▶ _Source records_
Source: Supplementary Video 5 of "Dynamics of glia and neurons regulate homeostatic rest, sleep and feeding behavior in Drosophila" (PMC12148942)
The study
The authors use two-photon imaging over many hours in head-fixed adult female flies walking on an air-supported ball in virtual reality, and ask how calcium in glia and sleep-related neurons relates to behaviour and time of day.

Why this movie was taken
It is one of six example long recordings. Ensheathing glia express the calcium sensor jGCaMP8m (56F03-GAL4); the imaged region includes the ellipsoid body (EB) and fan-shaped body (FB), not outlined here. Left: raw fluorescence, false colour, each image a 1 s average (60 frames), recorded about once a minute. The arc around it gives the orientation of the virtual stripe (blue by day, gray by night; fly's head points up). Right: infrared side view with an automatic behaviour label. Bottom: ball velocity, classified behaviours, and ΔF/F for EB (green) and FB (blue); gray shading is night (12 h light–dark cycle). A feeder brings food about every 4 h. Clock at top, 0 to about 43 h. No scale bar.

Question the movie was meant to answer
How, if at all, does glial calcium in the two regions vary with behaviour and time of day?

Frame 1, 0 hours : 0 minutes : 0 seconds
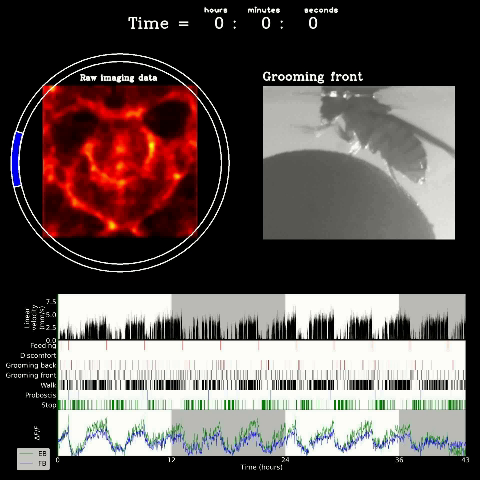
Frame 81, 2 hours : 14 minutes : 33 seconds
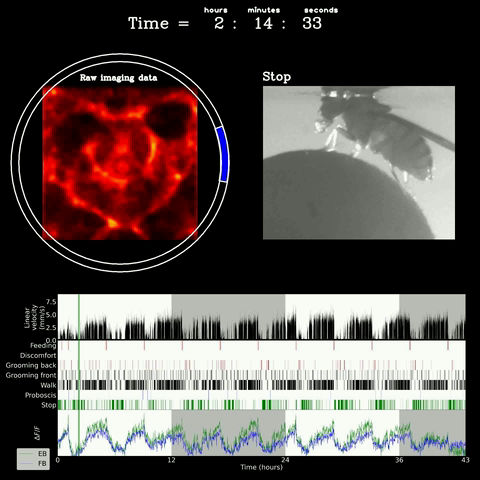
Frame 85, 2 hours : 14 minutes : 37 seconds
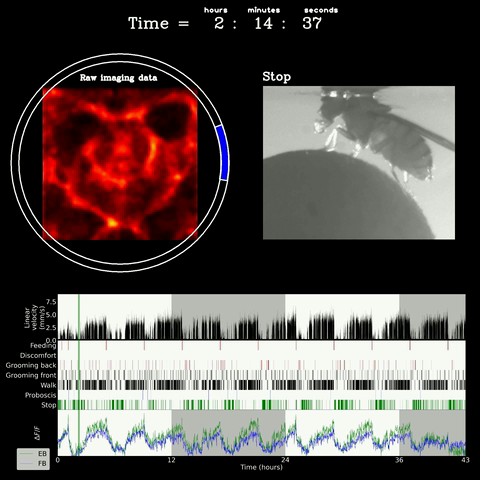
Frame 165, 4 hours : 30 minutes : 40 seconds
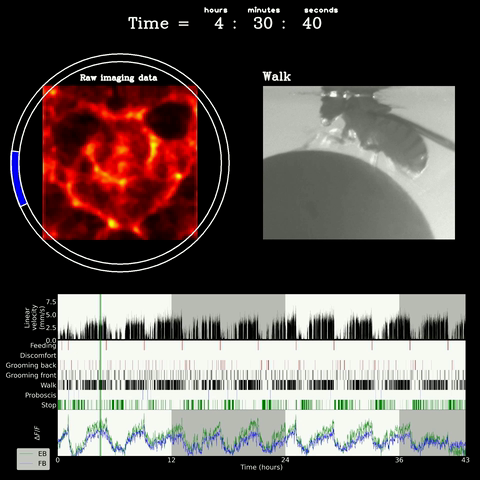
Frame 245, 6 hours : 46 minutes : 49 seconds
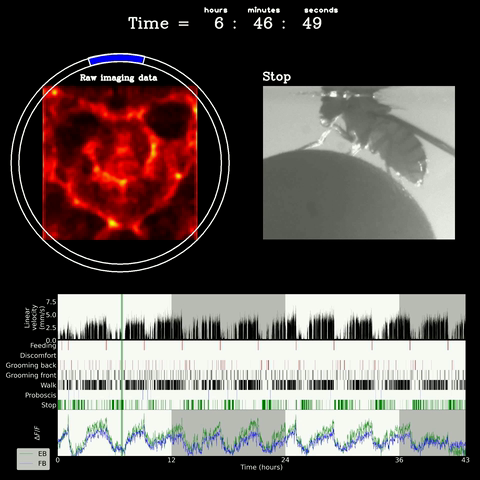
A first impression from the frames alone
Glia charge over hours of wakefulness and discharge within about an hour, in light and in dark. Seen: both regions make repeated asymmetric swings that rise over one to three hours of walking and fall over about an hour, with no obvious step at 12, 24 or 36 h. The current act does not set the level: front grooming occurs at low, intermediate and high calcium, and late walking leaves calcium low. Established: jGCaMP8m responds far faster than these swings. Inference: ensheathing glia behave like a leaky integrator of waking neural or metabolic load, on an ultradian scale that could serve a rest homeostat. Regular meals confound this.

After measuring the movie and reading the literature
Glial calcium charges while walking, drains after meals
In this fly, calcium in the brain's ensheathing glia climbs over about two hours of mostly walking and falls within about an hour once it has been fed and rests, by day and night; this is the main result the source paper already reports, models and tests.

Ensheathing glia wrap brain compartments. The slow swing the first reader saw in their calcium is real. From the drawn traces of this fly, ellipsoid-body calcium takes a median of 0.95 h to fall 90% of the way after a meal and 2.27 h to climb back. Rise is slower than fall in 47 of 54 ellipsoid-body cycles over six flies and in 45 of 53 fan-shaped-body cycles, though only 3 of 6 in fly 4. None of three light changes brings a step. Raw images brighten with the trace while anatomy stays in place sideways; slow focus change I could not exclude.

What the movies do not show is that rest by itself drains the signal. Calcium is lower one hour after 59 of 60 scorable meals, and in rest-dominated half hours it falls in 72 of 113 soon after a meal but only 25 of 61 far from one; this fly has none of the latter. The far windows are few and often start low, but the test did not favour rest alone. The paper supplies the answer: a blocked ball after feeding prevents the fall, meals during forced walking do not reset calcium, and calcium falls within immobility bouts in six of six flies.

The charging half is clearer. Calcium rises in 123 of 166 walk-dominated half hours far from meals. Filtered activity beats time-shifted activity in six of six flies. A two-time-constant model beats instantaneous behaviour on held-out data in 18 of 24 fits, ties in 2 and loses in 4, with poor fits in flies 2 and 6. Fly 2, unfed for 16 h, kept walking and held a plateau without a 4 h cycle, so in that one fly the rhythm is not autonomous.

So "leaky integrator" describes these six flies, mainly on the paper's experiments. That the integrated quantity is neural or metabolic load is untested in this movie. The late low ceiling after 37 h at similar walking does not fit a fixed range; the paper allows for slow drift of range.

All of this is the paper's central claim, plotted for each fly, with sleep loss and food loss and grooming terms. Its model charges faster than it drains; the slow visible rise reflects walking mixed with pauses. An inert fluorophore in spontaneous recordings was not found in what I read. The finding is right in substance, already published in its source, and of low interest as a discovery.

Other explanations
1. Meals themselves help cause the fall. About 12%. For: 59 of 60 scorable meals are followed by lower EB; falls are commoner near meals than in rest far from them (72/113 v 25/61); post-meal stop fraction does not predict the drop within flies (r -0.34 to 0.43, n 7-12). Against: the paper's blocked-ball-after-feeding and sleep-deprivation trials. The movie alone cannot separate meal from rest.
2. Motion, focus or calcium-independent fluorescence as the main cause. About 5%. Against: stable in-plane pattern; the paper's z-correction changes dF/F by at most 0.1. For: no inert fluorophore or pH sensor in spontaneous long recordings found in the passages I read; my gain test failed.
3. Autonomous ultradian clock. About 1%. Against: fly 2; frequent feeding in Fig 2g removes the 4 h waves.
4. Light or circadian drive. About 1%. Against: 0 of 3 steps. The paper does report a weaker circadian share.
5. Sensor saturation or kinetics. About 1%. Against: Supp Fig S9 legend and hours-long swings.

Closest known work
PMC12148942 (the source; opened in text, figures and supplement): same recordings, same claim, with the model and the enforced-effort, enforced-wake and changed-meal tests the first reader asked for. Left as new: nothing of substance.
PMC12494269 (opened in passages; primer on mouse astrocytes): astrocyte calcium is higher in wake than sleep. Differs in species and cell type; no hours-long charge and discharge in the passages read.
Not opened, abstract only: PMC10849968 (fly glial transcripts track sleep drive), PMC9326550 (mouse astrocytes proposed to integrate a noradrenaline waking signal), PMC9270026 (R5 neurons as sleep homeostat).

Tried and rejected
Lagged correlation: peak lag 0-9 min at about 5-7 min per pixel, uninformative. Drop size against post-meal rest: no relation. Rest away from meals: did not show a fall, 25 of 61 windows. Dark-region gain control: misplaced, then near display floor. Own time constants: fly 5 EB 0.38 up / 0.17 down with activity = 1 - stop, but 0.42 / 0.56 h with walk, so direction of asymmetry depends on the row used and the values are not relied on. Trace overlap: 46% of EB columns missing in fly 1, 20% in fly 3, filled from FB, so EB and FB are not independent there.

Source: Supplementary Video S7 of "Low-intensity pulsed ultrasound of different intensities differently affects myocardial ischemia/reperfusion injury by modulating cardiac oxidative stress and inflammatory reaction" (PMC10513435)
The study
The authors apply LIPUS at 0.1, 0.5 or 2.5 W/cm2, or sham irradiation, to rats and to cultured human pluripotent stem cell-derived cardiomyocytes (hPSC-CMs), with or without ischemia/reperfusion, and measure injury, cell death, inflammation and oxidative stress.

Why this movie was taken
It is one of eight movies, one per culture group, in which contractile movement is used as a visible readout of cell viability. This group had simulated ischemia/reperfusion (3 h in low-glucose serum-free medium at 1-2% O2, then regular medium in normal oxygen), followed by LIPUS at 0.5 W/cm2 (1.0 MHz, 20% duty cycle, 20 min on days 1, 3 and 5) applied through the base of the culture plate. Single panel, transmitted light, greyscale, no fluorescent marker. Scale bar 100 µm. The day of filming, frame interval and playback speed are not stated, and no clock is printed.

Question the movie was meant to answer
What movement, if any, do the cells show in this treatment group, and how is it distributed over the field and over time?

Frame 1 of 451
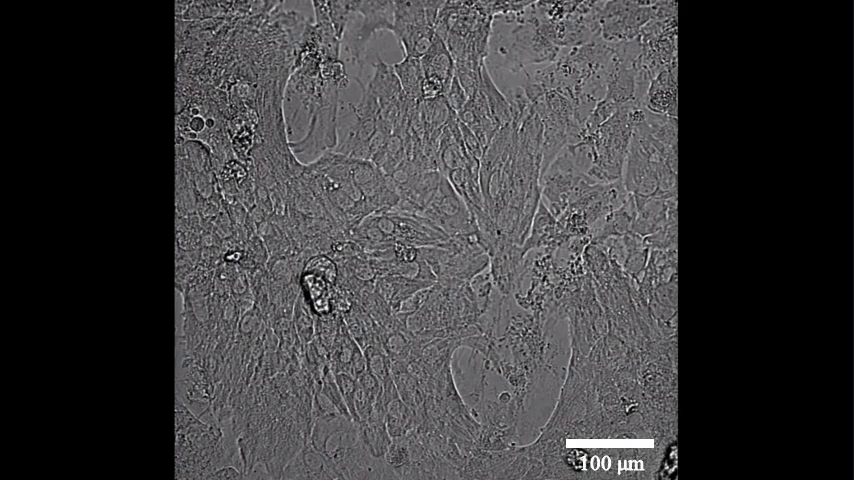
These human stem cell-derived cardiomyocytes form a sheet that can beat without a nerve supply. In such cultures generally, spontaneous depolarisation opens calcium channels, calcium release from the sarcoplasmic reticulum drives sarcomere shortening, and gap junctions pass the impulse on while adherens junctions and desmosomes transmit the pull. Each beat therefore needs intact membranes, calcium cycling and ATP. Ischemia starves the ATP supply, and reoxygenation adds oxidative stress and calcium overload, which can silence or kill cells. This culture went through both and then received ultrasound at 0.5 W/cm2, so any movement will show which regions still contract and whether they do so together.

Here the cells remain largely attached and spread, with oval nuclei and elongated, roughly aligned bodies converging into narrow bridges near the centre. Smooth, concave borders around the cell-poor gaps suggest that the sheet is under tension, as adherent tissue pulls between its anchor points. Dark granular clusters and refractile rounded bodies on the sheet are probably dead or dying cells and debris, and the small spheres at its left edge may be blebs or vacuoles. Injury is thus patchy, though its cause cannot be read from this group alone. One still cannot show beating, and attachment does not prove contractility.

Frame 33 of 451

▶ _Work required_
If a line in the material above contains "virtual", show that line.

▶ _Finished exercise_
The authors use two-photon imaging over many hours in head-fixed adult female flies walking on an air-supported ball in virtual reality, and ask how calcium in glia and sleep-related neurons relates to behaviour and time of day.
It is one of six example long recordings. Ensheathing glia express the calcium sensor jGCaMP8m (56F03-GAL4); the imaged region includes the ellipsoid body (EB) and fan-shaped body (FB), not outlined here. Left: raw fluorescence, false colour, each image a 1 s average (60 frames), recorded about once a minute. The arc around it gives the orientation of the virtual stripe (blue by day, gray by night; fly's head points up). Right: infrared side view with an automatic behaviour label. Bottom: ball velocity, classified behaviours, and ΔF/F for EB (green) and FB (blue); gray shading is night (12 h light–dark cycle). A feeder brings food about every 4 h. Clock at top, 0 to about 43 h. No scale bar.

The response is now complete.